以下是填写上述函数代码体的几个提示。首先,您可以使用*星号运算符构建完整的重复列表:
>>> row = [0] * 7
>>> row
[0, 0, 0, 0, 0, 0, 0]
接下来,您可以在列表中嵌套列表;但是当移动列表时要小心,因为列表的名称实际上就像一个指针:
>>> mat = []
>>> n = 2
>>> for i in range(n*3):
mat.append(row)
>>> mat
[[0, 0, 0, 0, 0, 0, 0],
[0, 0, 0, 0, 0, 0, 0],
[0, 0, 0, 0, 0, 0, 0],
[0, 0, 0, 0, 0, 0, 0],
[0, 0, 0, 0, 0, 0, 0],
[0, 0, 0, 0, 0, 0, 0]]
>>> mat[0][0] = 1
>>> mat
[[1, 0, 0, 0, 0, 0, 0],
[1, 0, 0, 0, 0, 0, 0],
[1, 0, 0, 0, 0, 0, 0],
[1, 0, 0, 0, 0, 0, 0],
[1, 0, 0, 0, 0, 0, 0],
[1, 0, 0, 0, 0, 0, 0]]
您可以通过单独创建子列表(行)或使用list(old_list)构造函数来制作副本来避免上述问题。正确构建它时,您可以访问/操作嵌套列表的元素,如下所示:
>>> mat[0][0] = 1
>>> mat[1][2] = 'Q_Q'
>>> mat[2][0] = 3
>>> mat[2][2] = 5
>>> mat
[[1, 0, 0, 0, 0, 0, 0],
[0, 0, 'Q_Q', 0, 0, 0, 0],
[3, 0, 5, 0, 0, 0, 0],
[0, 0, 0, 0, 0, 0, 0],
[0, 0, 0, 0, 0, 0, 0],
[0, 0, 0, 0, 0, 0, 0]]
答案 1 :(得分:1)
In [13]: [[0]*8 for el in range(8)]
Out[13]:
[[0, 0, 0, 0, 0, 0, 0, 0],
[0, 0, 0, 0, 0, 0, 0, 0],
[0, 0, 0, 0, 0, 0, 0, 0],
[0, 0, 0, 0, 0, 0, 0, 0],
[0, 0, 0, 0, 0, 0, 0, 0],
[0, 0, 0, 0, 0, 0, 0, 0],
[0, 0, 0, 0, 0, 0, 0, 0],
[0, 0, 0, 0, 0, 0, 0, 0]]
或类似地,
In [21]: [[a for a in range(el*8,(el+1)*8)] for el in range(8)]
Out[21]:
[[0, 1, 2, 3, 4, 5, 6, 7],
[8, 9, 10, 11, 12, 13, 14, 15],
[16, 17, 18, 19, 20, 21, 22, 23],
[24, 25, 26, 27, 28, 29, 30, 31],
[32, 33, 34, 35, 36, 37, 38, 39],
[40, 41, 42, 43, 44, 45, 46, 47],
[48, 49, 50, 51, 52, 53, 54, 55],
[56, 57, 58, 59, 60, 61, 62, 63]]
答案 2 :(得分:1)
你的问题被标记为Numpy,因此它的形式可以让你把它变成Numpy矩阵。
from numpy import matrix
repeat = 3
width = 7
rows_per_iteration = 3
# The 1st row is also the 4th and 7th, the 2nd is also the 5th and 8th, etc.

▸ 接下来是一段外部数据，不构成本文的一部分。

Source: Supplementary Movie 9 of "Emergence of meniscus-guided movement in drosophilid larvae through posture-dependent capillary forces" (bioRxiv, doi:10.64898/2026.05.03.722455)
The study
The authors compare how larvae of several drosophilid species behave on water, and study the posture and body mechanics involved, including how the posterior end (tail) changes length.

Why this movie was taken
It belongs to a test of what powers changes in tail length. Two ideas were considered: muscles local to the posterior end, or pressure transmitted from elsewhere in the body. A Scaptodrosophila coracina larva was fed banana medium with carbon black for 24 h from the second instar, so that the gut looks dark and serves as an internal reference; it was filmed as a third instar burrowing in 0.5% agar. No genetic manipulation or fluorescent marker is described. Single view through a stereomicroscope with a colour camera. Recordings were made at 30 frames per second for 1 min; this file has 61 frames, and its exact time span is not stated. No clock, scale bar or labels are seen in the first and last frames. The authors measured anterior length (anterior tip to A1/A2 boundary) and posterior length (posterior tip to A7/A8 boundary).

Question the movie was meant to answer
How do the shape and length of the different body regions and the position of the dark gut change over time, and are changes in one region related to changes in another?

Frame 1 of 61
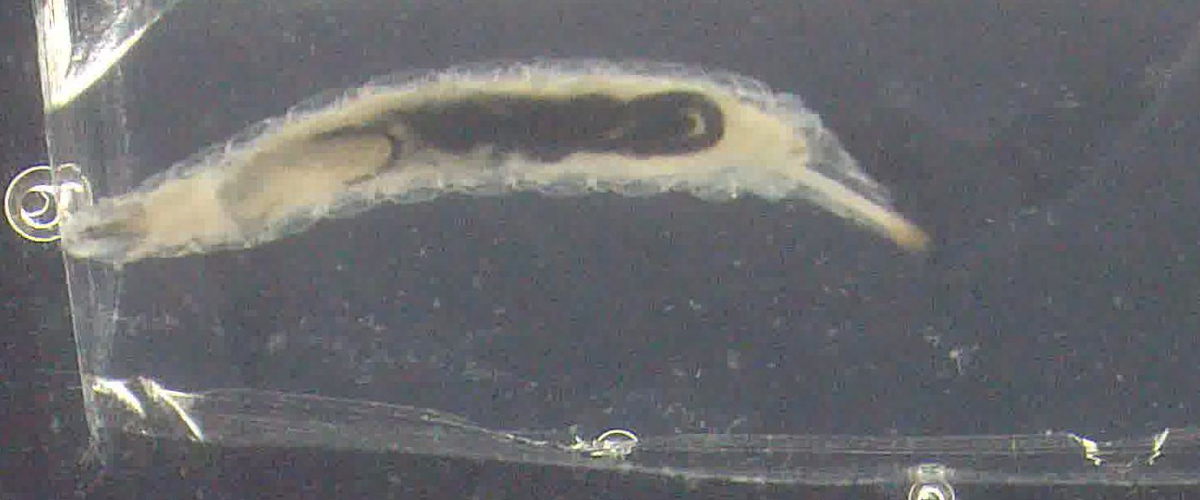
A fly larva works as a fluid-filled cylinder: segmental body-wall muscles pull on a soft cuticle around nearly incompressible haemolymph, fat body and gut. Contraction in one region can therefore displace fluid and organs into another. In crawling Drosophila larvae the two body ends are already coupled: the head extends and the tail contracts in the same pistoning phase (PMC10409504). Here the head lies at the agar edge, where the dark mouthparts show through the cuticle. The body tapers at the other end into a slender tail with a brownish tip, probably the posterior spiracles. Digging Drosophila larvae keep these in air while the head is buried (PMC5584988), so extending the tail could help keep an air supply.

The carbon meal fills the midgut through the middle of the trunk and ends in a rounded bend well short of the tail base, giving an internal landmark. If pressure drives the tail, its length should change together with shortening elsewhere and perhaps gut displacement; local muscles could change it independently, although coincidence alone would not prove pressure transmission.

At this moment the tail is drawn out and narrow, the trunk is gently arched, and the anterior body tapers without obvious telescoping. Whether the tail is fully extended, and whether the gut is moving, cannot be judged from one frame.

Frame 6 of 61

A = [[0] * width for Null in range(rows_per_iteration)] * repeat
A[0][0] = 1
A[1][1] = 1
A[2][2] = 1
A[0][3] = 'c'
A[0][4] = 0
A[0][5] = 'a'
A[0][6] = 'b'
A[1][3] = 'g'
A[1][4] = 'd'
A[1][5] = 't'
A[1][6] = 'f'
A[2][3] = 'm'
A[2][4] = 'h'
A[2][5] = 'u'
A[2][6] = 'k'
A_mat = matrix(A)
如果您打算在不使用矩阵的情况下使用它们,
repeat = 3
width = 7
rows_per_iteration = 3
total_rows = repeat * rows_per_iteration
A = [[0] * width for Null in range(total_rows)]

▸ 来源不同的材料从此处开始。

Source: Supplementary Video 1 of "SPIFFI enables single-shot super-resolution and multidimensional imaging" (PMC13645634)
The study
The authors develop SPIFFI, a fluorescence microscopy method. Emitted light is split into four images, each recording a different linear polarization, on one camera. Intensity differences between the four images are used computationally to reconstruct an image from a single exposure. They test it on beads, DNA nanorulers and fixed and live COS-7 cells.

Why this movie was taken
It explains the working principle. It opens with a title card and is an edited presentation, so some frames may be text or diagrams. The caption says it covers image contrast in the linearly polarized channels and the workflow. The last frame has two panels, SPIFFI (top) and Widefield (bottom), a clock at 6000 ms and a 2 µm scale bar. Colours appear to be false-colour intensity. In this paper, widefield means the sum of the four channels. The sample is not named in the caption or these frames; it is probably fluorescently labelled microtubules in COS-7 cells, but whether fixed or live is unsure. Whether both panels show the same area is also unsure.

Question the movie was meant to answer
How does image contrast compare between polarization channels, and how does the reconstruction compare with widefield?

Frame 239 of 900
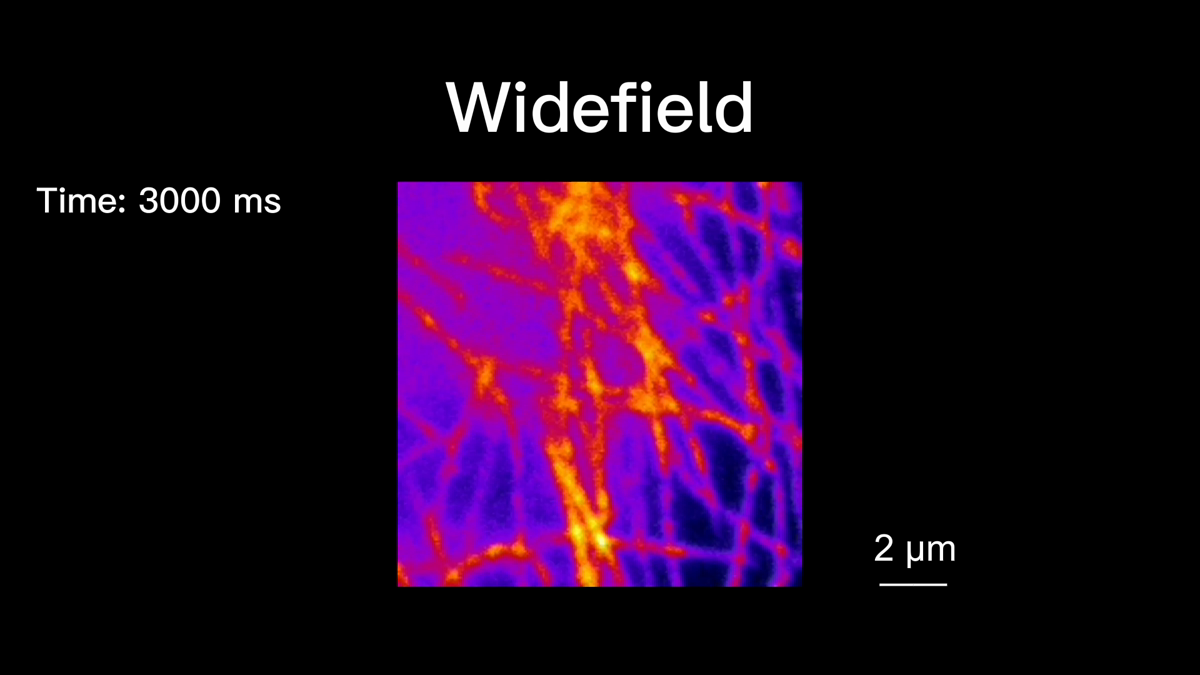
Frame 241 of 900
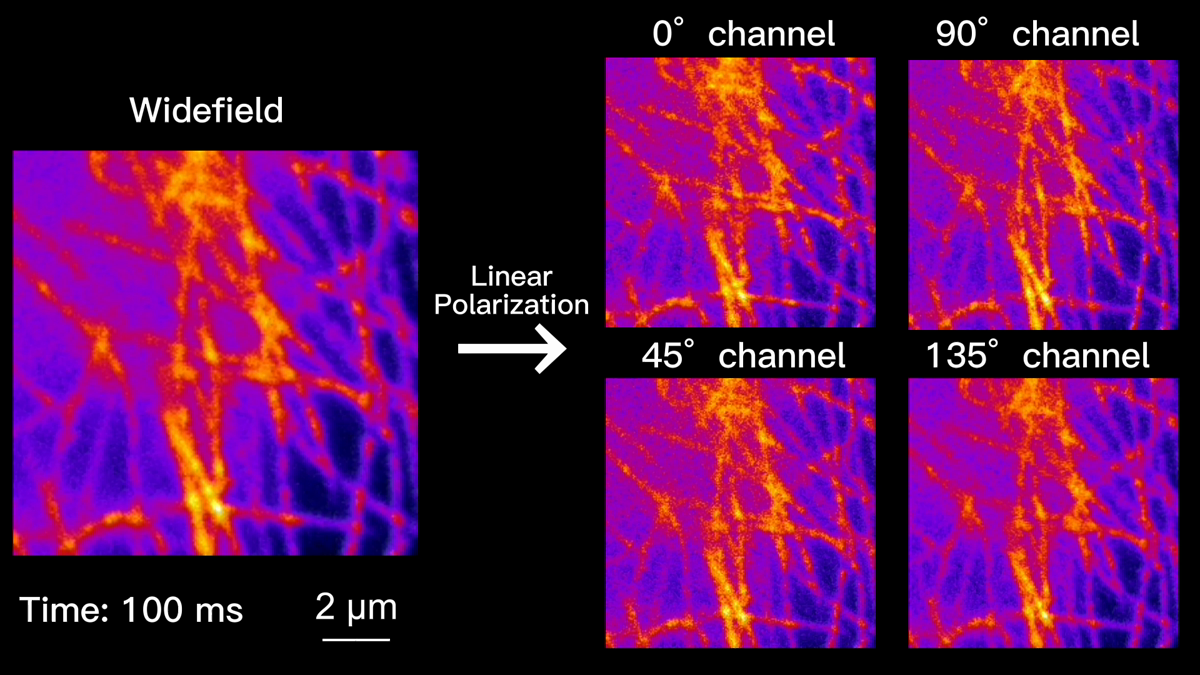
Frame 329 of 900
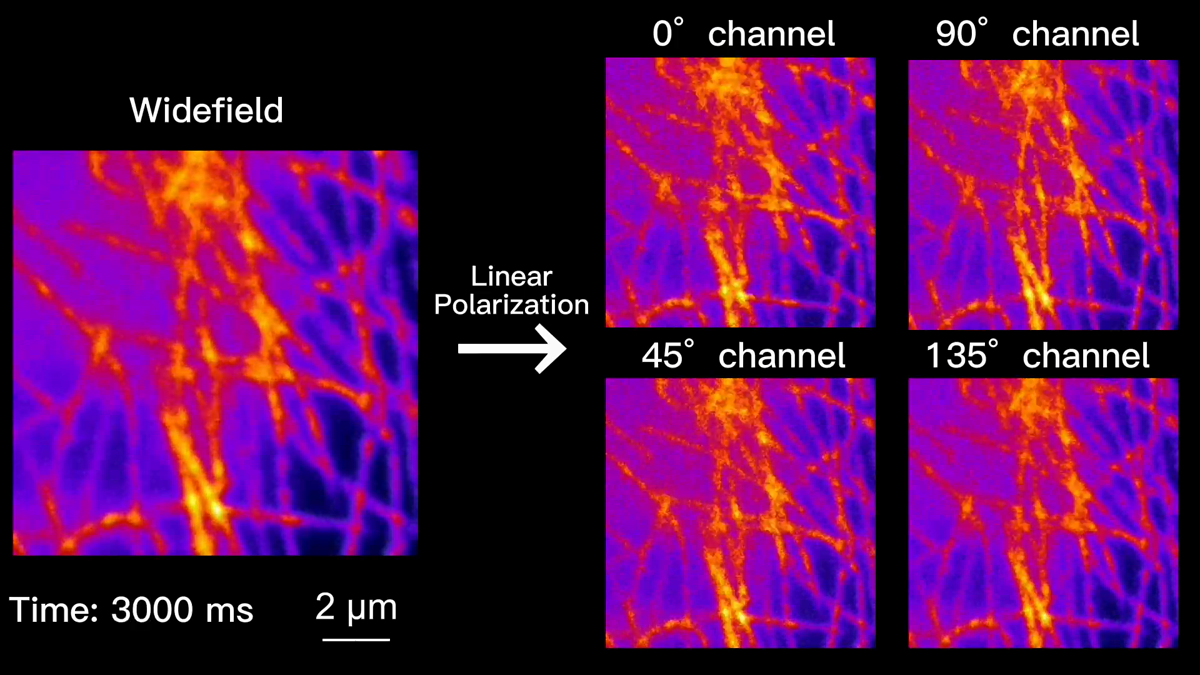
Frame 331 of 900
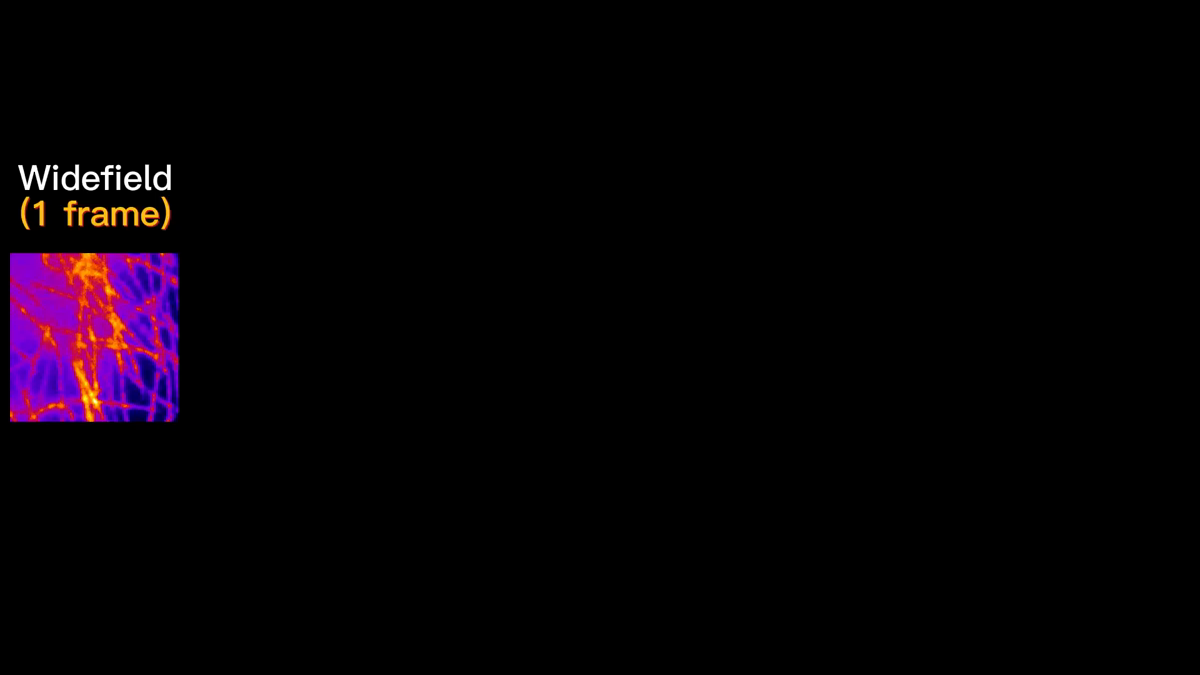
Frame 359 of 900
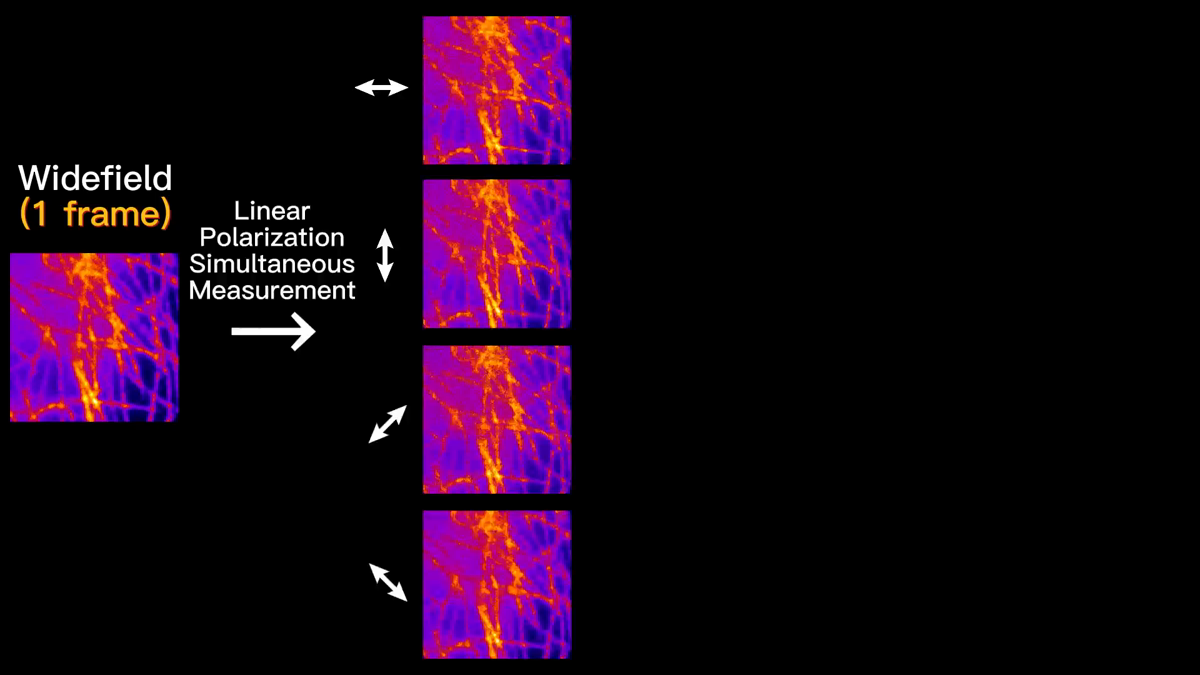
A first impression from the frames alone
Filaments change width, not total light, between polarization channels. Seen: the tract's long strands separate best at 90° and the crossing strands at 0°. Earlier measurement over the series put strands about a fifth narrower in the parallel channel, with fitted total light hardly different. Established: dyes held at a fixed angle on a filament should shift total light between channels, whereas a high-aperture lens generally stretches a polarized channel's blur along its own axis, even for freely tumbling dyes. Inference: much of the usable difference between channels may be direction-dependent blur and not molecular orientation. A method resting on that could work on rotationally free labels, but might resolve strands unequally by direction. Separate display scaling limits confidence.

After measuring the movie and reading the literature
Two of four polarization channels sharpen aligned strands
In one field of view, strands look narrower in whichever of the 0° or 90° channels has its polarization along them, while their total light changes little, as optics predicts for freely tumbling dyes and as the paper largely already shows; the two diagonal channels lack the matching effect.

Labelled strands, probably microtubules, look different in the four polarization channels of this explanatory movie. Either dyes point in a fixed direction along a strand, or the lens blurs each polarization differently.

What could not be tested comes first. There are no calibrated counts, rotated samples or same-session beads, and no other movie shows raw channels. Everything below is one field of one cell. The one internal replicate, the diagonal pair, failed.

For the 0° and 90° channels the observation holds. Strands within 30° of horizontal were narrower at 0° in 5 of 5 orientation bins (676 points), and those within 30° of vertical were narrower at 90° in 5 of 5 (1,469 points). Near the axes the widths were about 300 nm against 370 nm. Width varied with direction by 0.196 in log amplitude, integrated light by 0.041 with an interval touching zero, so about five sixths of the peak difference is blur. A Fourier test agrees: the difference is small for coarse structure and grows for fine structure. Planted light changes were recovered. Light is not perfectly flat, however: a second term reached 0.07 in two of three thirds, and coarse structure cannot exclude an effect near 0.06.

The cause is inferred. For free dyes and a 1.49 NA lens, at an assumed 600 nm, theory predicts equal light and a variance difference near 0.0098 µm²; the movie gives 0.0096-0.0098. A planted blur of that size gave a larger ridge effect than measured, so agreement is only to about a quarter. Opposite astigmatism in the two arms remains possible.

This is largely the paper's own point. It names narrower polarized blur as the first source of resolution, simulates and images it for free dipoles, shows elliptical resolution per channel and reports mostly low polarization for immunolabelled microtubules. It also reports the final reconstruction as nearly isotropic, which answers the worry about unequal resolution. I did not find the split between width and light on filaments.

The departure is the 45° and 135° pair, which should show the same effect on diagonals: -0.55 px² against 4.9 px², although a planted diagonal blur is recovered. It shows a small horizontal/vertical effect instead. A near-quarter-wave phase delay would do this, and the paper lists delay as an error source, but astigmatism or processing could too. Raw bead images from the same session would decide.

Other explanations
1. Dyes at a fixed angle to filaments: would shift total light at all frequencies. The area term is about 0.04-0.09 in amplitude, while planted 0.30 is recovered. About 5% as main cause; a minor contribution is not excluded.
2. Separate display scaling or colour inversion: acts alike on all directions, cannot reverse sign between horizontal and vertical strands. Below 2%.
3. Opposite astigmatism, focus or processing differences in the 0° and 90° images: predicts the same width pattern with equal light, and would also explain why the diagonal pair lacks it. About 13%; not excluded by this movie. Supplementary Fig. 8's beads and simulation, showing axis-aligned elongation, argue against it.
For the missing diagonal effect: (a) uncorrected phase delay between 0° and 90° light, making the diagonal channels near-circular analysers; observed fraction -0.11 to -0.14 of the expected effect, i.e. near a quarter wave: about 45%. (b) astigmatism or focus in the arms: about 30%. (c) processing, labelling or display: about 25%. Lack of structure is unlikely: signal-to-noise in the 45° and 135° channels was 31 or more on both diagonals at 0.08-0.10 cycles/px, and a planted diagonal blur was recovered. But only 34 ridge points lie in the 45° bin against 344 in the 135° bin.

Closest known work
Nearest: PMC13645634 (the source, opened). Same mechanism stated, simulated for free dipoles, and shown on beads and as direction-dependent resolution on microtubules. Left as new: only the split of width and light by filament angle in this one clip, and the missing diagonal effect.
PMC8758668 (4polar-STORM, passages read): four-channel splitting, detection NA lowered to 1.2 because high NA biases wobble estimates; single-molecule intensity ratios, not strand widths.
PMC9637731 (passages read): commentary on polarization-modulation super-resolution; not the same effect.
Seen in searches, not opened: PMC13578705, PMC6795901, PMC13085018, PMC9304265, PMC13766257.
Elongation of a linearly polarized high-aperture focus along its polarization is established knowledge.

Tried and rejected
Direct matching to standard colour maps left large residuals; a refined Fire-like map was used, still with a mean colour residual near 7. Two scripts failed and were rerun. Rejected as causes: display rescaling, noise (time-half cross-spectra), slow drift (thirds), absent diagonal structure, blindness to light changes (planted modulation). Not rejected: opposite astigmatism between arms. Other movies show widefield, SPIFFI or derived maps only. Seven literature searches in open papers cannot prove absence. In a check one of the two frames was black.

for np in range(0, total_rows, rows_per_iteration):
A[np][0] = 1
A[1 + np][1] = 1
A[2 + np][2] = 1
A[np][3] = 'c'
A[np][4] = 0
A[np][5] = 'a'
A[np][6] = 'b'
A[1 + np][3] = 'g'
A[1 + np][4] = 'd'
A[1 + np][5] = 't'
A[1 + np][6] = 'f'
A[2 + np][3] = 'm'
A[2 + np][4] = 'h'
A[2 + np][5] = 'u'
A[2 + np][6] = 'k'
实际上,每行会创建唯一的列表,而不是每隔3行重复一次。